What to produce => Each line of the records below needs repeating exactly. Skip the pictures.

Material for the task =>
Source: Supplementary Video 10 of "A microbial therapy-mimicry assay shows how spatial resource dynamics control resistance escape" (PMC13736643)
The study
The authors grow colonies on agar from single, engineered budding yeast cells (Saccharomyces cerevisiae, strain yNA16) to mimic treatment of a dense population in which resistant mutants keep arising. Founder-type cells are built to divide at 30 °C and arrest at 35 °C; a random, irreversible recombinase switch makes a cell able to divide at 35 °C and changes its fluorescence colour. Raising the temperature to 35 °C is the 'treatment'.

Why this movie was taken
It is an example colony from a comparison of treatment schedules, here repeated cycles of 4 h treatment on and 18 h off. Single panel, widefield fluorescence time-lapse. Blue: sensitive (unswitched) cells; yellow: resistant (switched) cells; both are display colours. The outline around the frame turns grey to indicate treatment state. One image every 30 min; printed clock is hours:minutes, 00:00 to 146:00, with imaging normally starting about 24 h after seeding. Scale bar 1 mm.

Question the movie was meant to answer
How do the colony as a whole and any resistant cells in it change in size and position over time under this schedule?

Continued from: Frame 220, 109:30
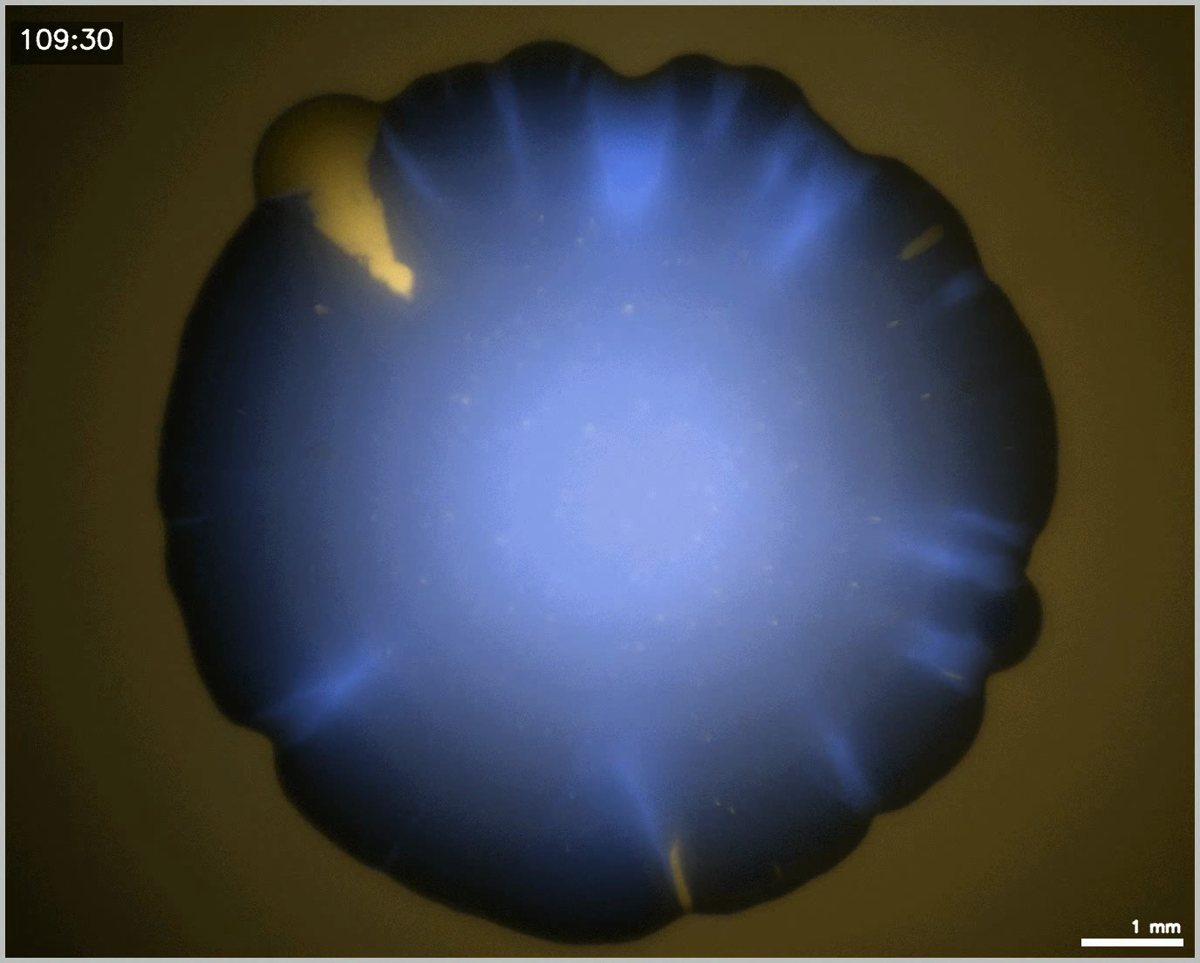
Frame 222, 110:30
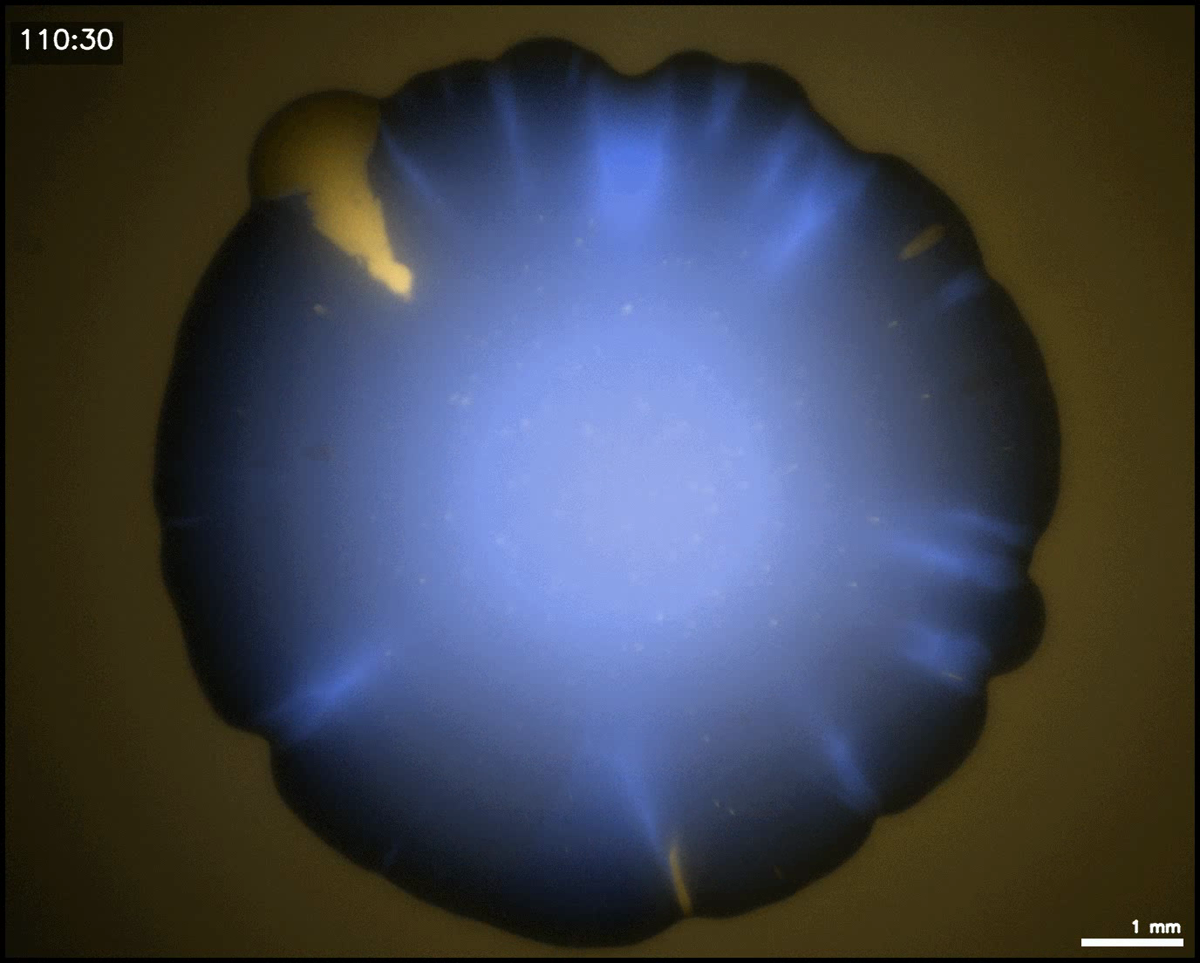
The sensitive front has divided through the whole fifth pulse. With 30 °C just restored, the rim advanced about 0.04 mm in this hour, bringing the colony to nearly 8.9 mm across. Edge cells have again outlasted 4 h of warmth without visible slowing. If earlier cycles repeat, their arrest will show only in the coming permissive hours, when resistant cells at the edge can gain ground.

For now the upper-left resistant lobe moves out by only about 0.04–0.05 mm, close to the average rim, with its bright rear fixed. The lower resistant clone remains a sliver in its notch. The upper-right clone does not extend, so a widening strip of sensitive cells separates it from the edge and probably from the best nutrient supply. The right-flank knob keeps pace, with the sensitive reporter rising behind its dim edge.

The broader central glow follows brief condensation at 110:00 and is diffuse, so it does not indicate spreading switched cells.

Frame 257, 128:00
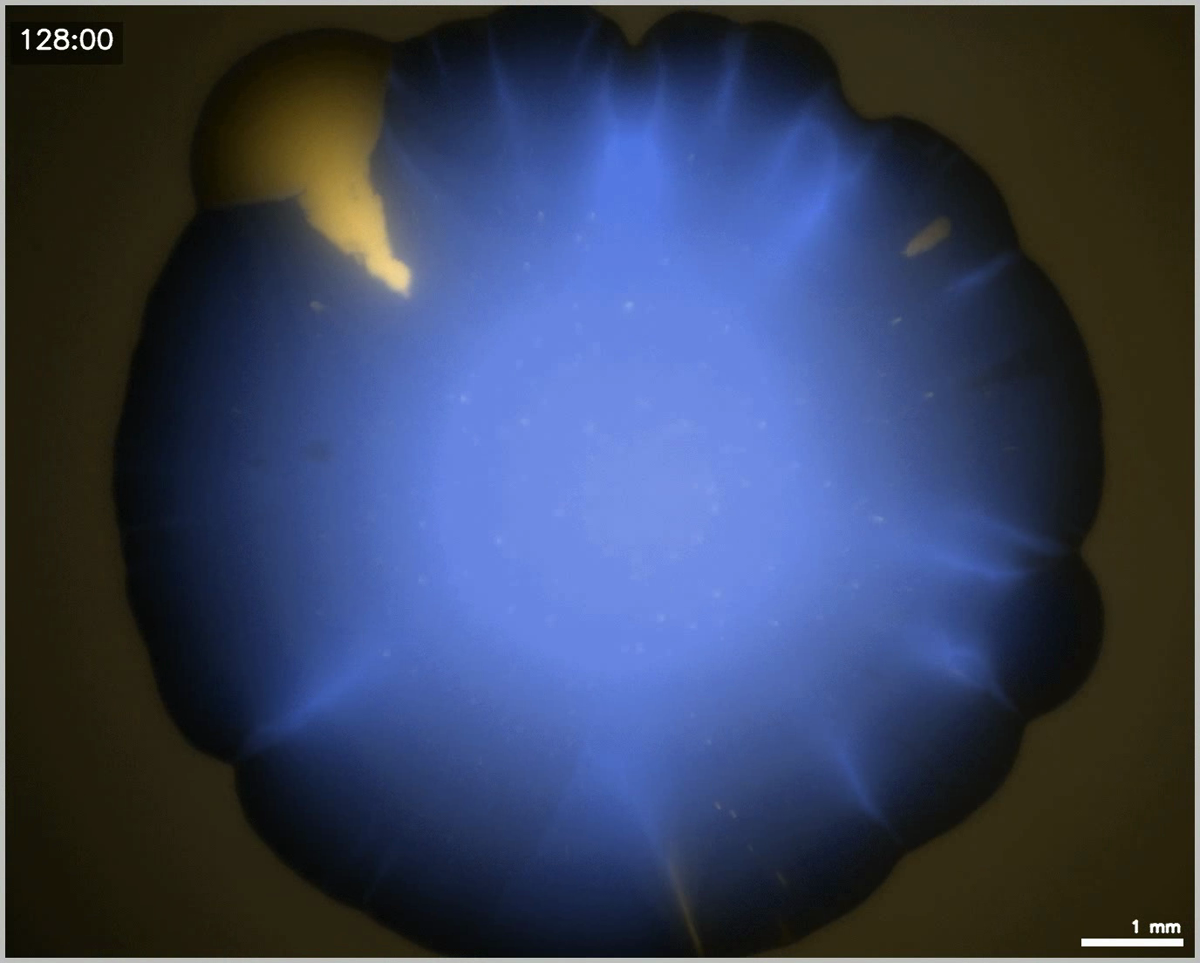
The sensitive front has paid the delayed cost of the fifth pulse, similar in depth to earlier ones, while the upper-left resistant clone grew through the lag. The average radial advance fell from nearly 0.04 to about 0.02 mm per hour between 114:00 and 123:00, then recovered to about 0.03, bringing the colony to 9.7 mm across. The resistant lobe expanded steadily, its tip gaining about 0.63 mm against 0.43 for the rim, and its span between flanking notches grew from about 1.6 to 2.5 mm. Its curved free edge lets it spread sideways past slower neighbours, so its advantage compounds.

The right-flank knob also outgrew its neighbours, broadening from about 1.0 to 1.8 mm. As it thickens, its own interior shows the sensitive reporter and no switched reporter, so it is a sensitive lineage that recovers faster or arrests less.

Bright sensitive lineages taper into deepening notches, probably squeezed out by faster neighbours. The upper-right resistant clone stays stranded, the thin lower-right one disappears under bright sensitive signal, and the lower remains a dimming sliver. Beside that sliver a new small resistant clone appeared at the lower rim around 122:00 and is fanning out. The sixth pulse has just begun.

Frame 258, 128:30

Exercise result =>
Source: Supplementary Video 10 of "A microbial therapy-mimicry assay shows how spatial resource dynamics control resistance escape" (PMC13736643)
The study
The authors grow colonies on agar from single, engineered budding yeast cells (Saccharomyces cerevisiae, strain yNA16) to mimic treatment of a dense population in which resistant mutants keep arising. Founder-type cells are built to divide at 30 °C and arrest at 35 °C; a random, irreversible recombinase switch makes a cell able to divide at 35 °C and changes its fluorescence colour. Raising the temperature to 35 °C is the 'treatment'.

Why this movie was taken
It is an example colony from a comparison of treatment schedules, here repeated cycles of 4 h treatment on and 18 h off. Single panel, widefield fluorescence time-lapse. Blue: sensitive (unswitched) cells; yellow: resistant (switched) cells; both are display colours. The outline around the frame turns grey to indicate treatment state. One image every 30 min; printed clock is hours:minutes, 00:00 to 146:00, with imaging normally starting about 24 h after seeding. Scale bar 1 mm.

Question the movie was meant to answer
How do the colony as a whole and any resistant cells in it change in size and position over time under this schedule?

Continued from: Frame 220, 109:30
Frame 222, 110:30
The sensitive front has divided through the whole fifth pulse. With 30 °C just restored, the rim advanced about 0.04 mm in this hour, bringing the colony to nearly 8.9 mm across. Edge cells have again outlasted 4 h of warmth without visible slowing. If earlier cycles repeat, their arrest will show only in the coming permissive hours, when resistant cells at the edge can gain ground.

For now the upper-left resistant lobe moves out by only about 0.04–0.05 mm, close to the average rim, with its bright rear fixed. The lower resistant clone remains a sliver in its notch. The upper-right clone does not extend, so a widening strip of sensitive cells separates it from the edge and probably from the best nutrient supply. The right-flank knob keeps pace, with the sensitive reporter rising behind its dim edge.

The broader central glow follows brief condensation at 110:00 and is diffuse, so it does not indicate spreading switched cells.

Frame 257, 128:00
The sensitive front has paid the delayed cost of the fifth pulse, similar in depth to earlier ones, while the upper-left resistant clone grew through the lag. The average radial advance fell from nearly 0.04 to about 0.02 mm per hour between 114:00 and 123:00, then recovered to about 0.03, bringing the colony to 9.7 mm across. The resistant lobe expanded steadily, its tip gaining about 0.63 mm against 0.43 for the rim, and its span between flanking notches grew from about 1.6 to 2.5 mm. Its curved free edge lets it spread sideways past slower neighbours, so its advantage compounds.

The right-flank knob also outgrew its neighbours, broadening from about 1.0 to 1.8 mm. As it thickens, its own interior shows the sensitive reporter and no switched reporter, so it is a sensitive lineage that recovers faster or arrests less.

Bright sensitive lineages taper into deepening notches, probably squeezed out by faster neighbours. The upper-right resistant clone stays stranded, the thin lower-right one disappears under bright sensitive signal, and the lower remains a dimming sliver. Beside that sliver a new small resistant clone appeared at the lower rim around 122:00 and is fanning out. The sixth pulse has just begun.

Frame 258, 128:30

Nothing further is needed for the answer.